Monday 26 January 2009


INDIAN ECONOMY TO DECELERATE, BUT NO NEED TO PRESS PANIC BUTTON

The Economic Times, January 26, 2009

China has just declared the GDP estimates for the fourth quarter and the outcome was not very encouraging. The Chinese economy, which is now world’s third-largest, (in nominal terms) grew by just 6.8% during the December ’08 quarter. This is a sharp deceleration from 9% growth in the previous three months and 13% expansion in whole of 2007.

The news would come as a rude shock to many economic observers and investors. China’s economy was supposed to experience only a mild slowdown and thus cushion the global impact of a recession in North America, Euro zone and Japan. The latest estimates from Chinese statistics bureau have now put cold water on this hope. Simultaneously, it has highlighted the head winds being faced by the emerging economies. The world’s attention will now be focussed on India, the developing world’s second-biggest economy.

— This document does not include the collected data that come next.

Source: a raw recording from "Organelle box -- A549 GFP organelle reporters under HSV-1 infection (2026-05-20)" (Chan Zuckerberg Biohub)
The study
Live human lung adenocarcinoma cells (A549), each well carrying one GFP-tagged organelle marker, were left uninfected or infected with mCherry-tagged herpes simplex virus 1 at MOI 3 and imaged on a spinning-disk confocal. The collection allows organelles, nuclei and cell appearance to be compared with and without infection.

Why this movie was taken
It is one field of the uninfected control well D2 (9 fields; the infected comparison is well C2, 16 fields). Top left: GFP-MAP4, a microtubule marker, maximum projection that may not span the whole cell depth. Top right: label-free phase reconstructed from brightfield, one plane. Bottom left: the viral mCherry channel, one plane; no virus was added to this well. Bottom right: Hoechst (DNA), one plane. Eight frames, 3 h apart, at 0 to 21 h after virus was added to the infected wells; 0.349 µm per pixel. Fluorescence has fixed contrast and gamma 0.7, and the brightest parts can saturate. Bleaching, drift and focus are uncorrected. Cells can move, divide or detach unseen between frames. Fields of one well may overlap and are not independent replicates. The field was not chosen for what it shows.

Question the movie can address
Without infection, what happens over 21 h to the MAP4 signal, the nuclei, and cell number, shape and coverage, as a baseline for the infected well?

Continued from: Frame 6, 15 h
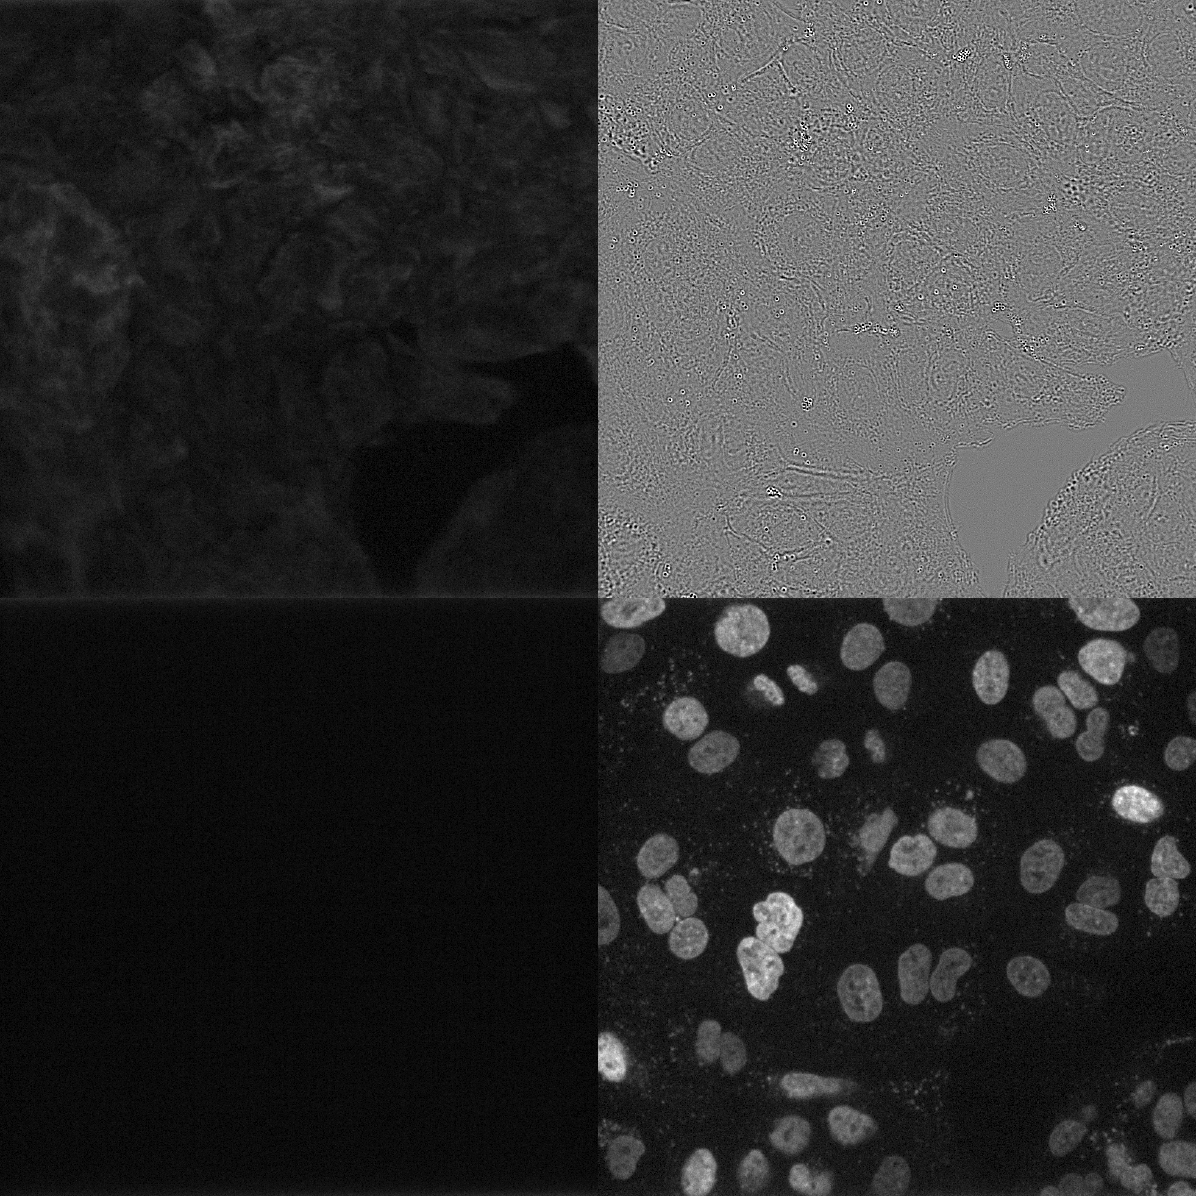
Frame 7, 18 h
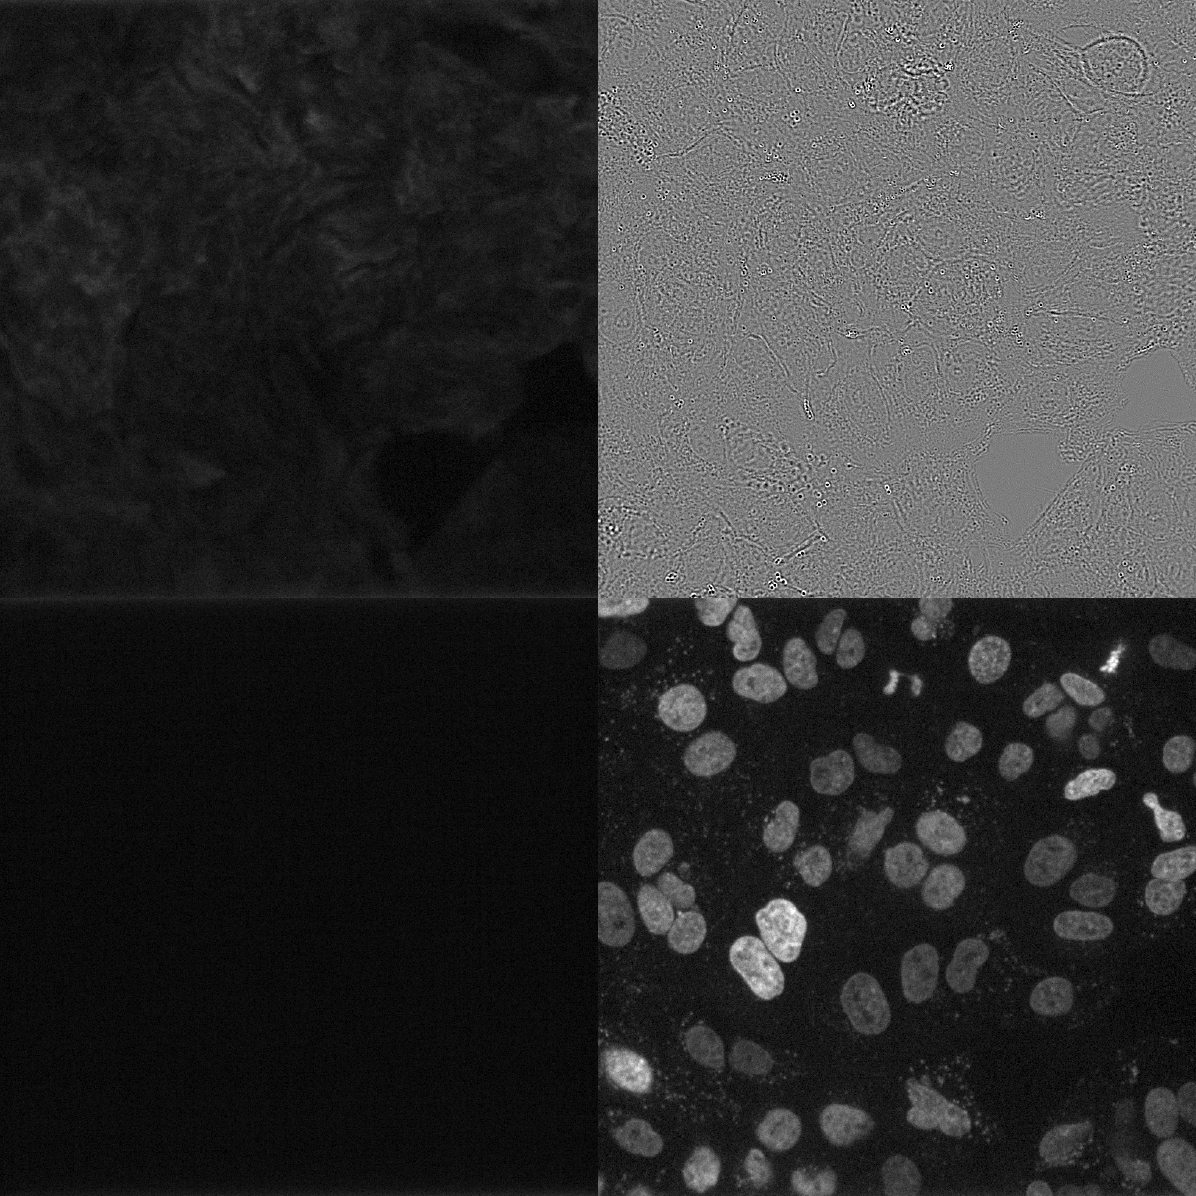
The uninfected cells divide faster than they are lost, and the gap is closing. The separated DNA bars seen in the upper sheet at 15 h are replaced by two interphase nuclei, and the unequal pair below has become two more similar smooth nuclei, supporting focus as the cause of that mismatch. Two large nuclei elsewhere have each been replaced by two smaller ones, so those mitoses probably ran entirely within 3 h.

Near the upper right edge, a cell has rounded up around a bright DNA bar, most likely metaphase, with fibres still anchoring it to its surroundings. To its left, two small condensed DNA masses remain joined by a thin strand, probably an anaphase chromatin bridge, a segregation error common in aneuploid lines.

The projecting cell now touches the opposite island, and the margins meet below, splitting the channel into smaller gaps. GFP-MAP4 remains dim, but its curved fibres persist, again arguing against microtubule loss. mCherry stays empty.

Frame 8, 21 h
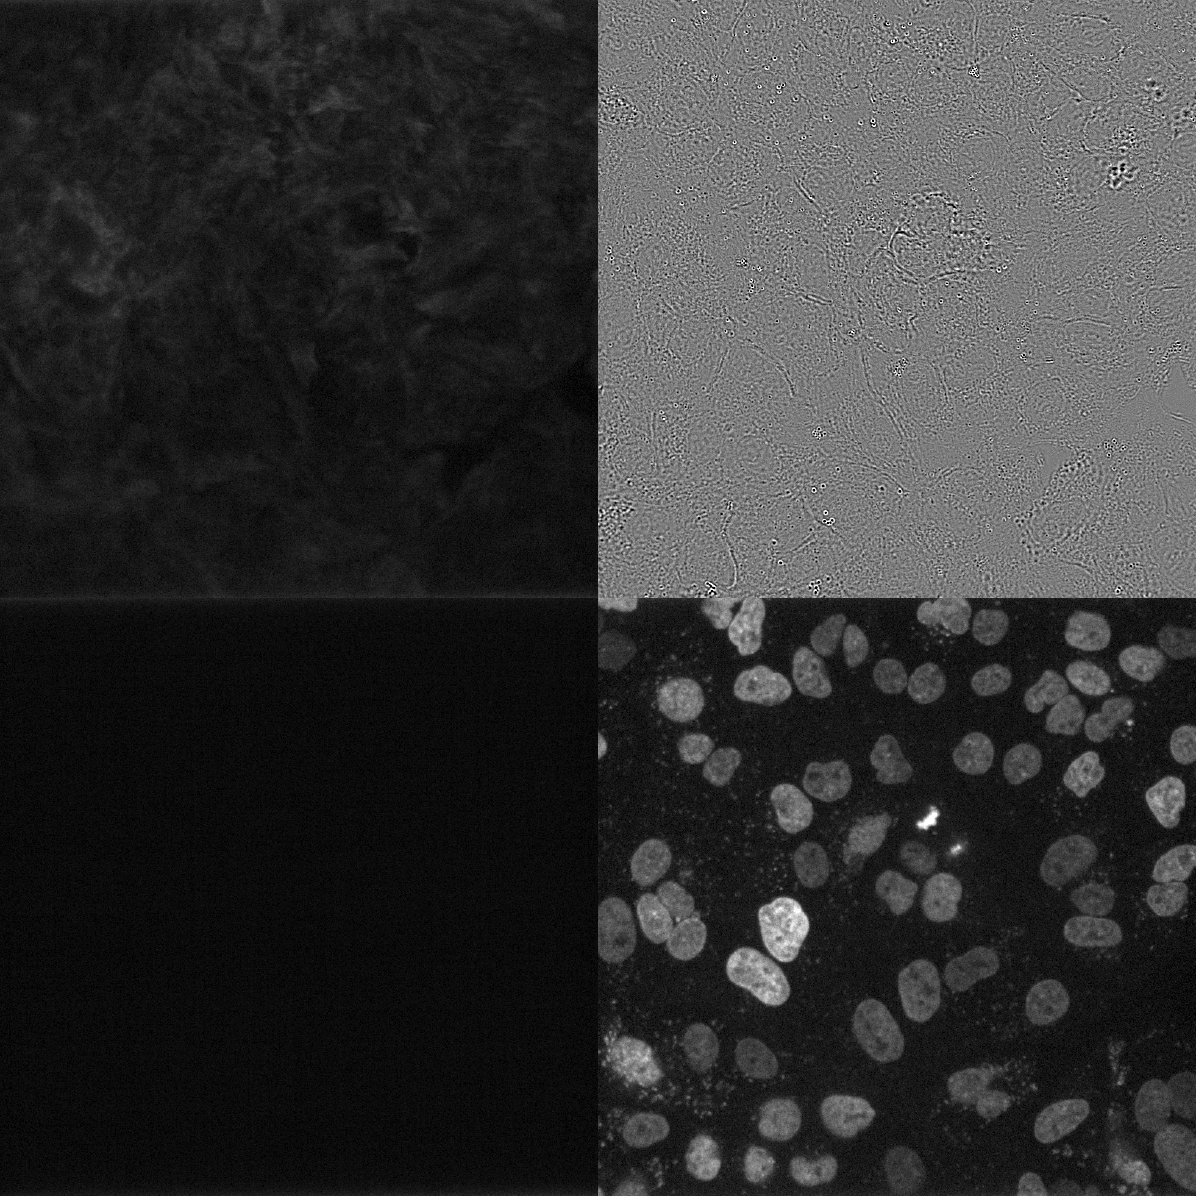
The uninfected cells are still dividing, and they have almost closed the sheet. Near the upper right edge, the rounded cell has flattened and two interphase-like nuclei replace its metaphase bar. The anaphase masses to its left have become two smooth, adjacent nuclei. No strand shows between them, so the suspected bridge has resolved or is too thin to see. In the upper sheet, at least two large nuclei have each given way to a smaller pair, probably mitoses completed within 3 h.

Near the centre, one oval nucleus has become two unequal, very bright DNA masses inside a ruffled outline. Their parallel orientation suggests anaphase or telophase with one set out of focus, but apoptotic fragmentation is possible.

Nearly eighty nuclei now replace the initial fifty or so, though migration may contribute, and spreading margins leave only small gaps. GFP-MAP4 is fibrous and no dimmer than at 18 h, and mCherry is empty. This control baseline is therefore proliferation, sheet closure and persistent microtubule arrays, with fluctuations in brightness that infection need not cause.

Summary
A549 cells combine spreading with repeated division to turn an incomplete epithelial sheet into a nearly closed one. From 0 to 6 h, cells flatten and fill narrow channels. The sheet then advances along the lower gap, the projecting cell meets the opposite island at 18 h, and only small spaces remain at 21 h. Bare area falls from about 12% at 0 h to 5% at 12 h and 2% at 18 h.

Divisions are seen as rounded cells and DNA bars at 6, 12 and 18 h, and as separating DNA sets at 12, 15 and 18 h. Daughter nuclei follow within 3 h, and cells respread. Nuclei rise from about fifty to nearly eighty, although migration may contribute. If division explained it all, the doubling time would be near 30 h, slower than the 22 h reported for A549 in one study [PMC1368995].

GFP-MAP4 marks the microtubule array, which in other cells supports shape and transport and is rebuilt as a spindle at mitosis. Its fibrous interphase pattern is brightest and clearest at 6 h, falls by about 40% by 18 h and does not fall further at 21 h, while cells stay flat. Focus, projection depth, bleaching or expression are therefore likelier than wholesale microtubule loss. No spindle was resolved. mCherry stays empty.

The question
The movie answers the question partly. Growth and coverage are clear: comparing 0, 12 and 21 h shows more nuclei, less bare space and cells packed into a sheet. Most nuclei remain ovals with nucleoli between divisions, though lobed and ragged ones also occur without virus. Rounding can be mitotic and temporary, as the cell at 12 h and its paired nuclei at 15 h show.

The MAP4 baseline is weaker. Fibres persist, but intensity is low at 0 h, collapses at 3 h, peaks at 6 h at about twice its starting level, then declines. Two other fields of this well collapse at 3 h and recover at 6 h too, and later rise and fall unevenly, so dimming alone should not be called a viral effect. Shape and nuclei discriminate better: in one infected field the cells shrink apart and Hoechst moves to nuclear rims, neither of which happens here. Three-hour sampling misses events, and one unselected field cannot give a well-wide division or death rate.

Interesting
1. Four clustered nuclei near the left edge lie within a region whose GFP-MAP4 is about twice the field median, and none visibly divides from 0 to 21 h while others do. This could be a multinucleate cell or a slow-cycling group; high MAP4 might hinder division, but that is a guess. I am confident of the persistence, not the cause. Test with a membrane dye, EdU and division tracking across GFP levels.

2. Two unusually bright nuclei left of centre are probably daughters of the large bright nucleus that divided between 0 and 3 h. They are deeply lobed from 6 to 15 h, smooth by 18 h, and grow from roughly 240 to 340 µm² by 21 h. Slow reshaping of nuclei that re-formed irregularly is possible; the mother was already bright, so extra DNA or greater Hoechst retention may be inherited. Confidence is moderate. Test with lamin imaging, DNA content measurement and dye-efflux inhibitors.

3. Hoechst-positive specks cluster outside several nuclei throughout. They could be dye in lysosomes, mitochondrial DNA, debris or mycoplasma, which would compromise a control. Their identity is uncertain. Test with lysosomal and mitochondrial markers and mycoplasma PCR.

The question every one will be asking is how vulnerable is the Indian economy? Certain leading indicators such as exports and manufacturing output is clearly showing that Indian economy slowing down. But how severe can it get?

To get an answer to that we have to look at the expenditure side of the India’s economy. In an economy gross domestic product (GDP) is nothing but the sum total of good and services produced in that economy in a given year.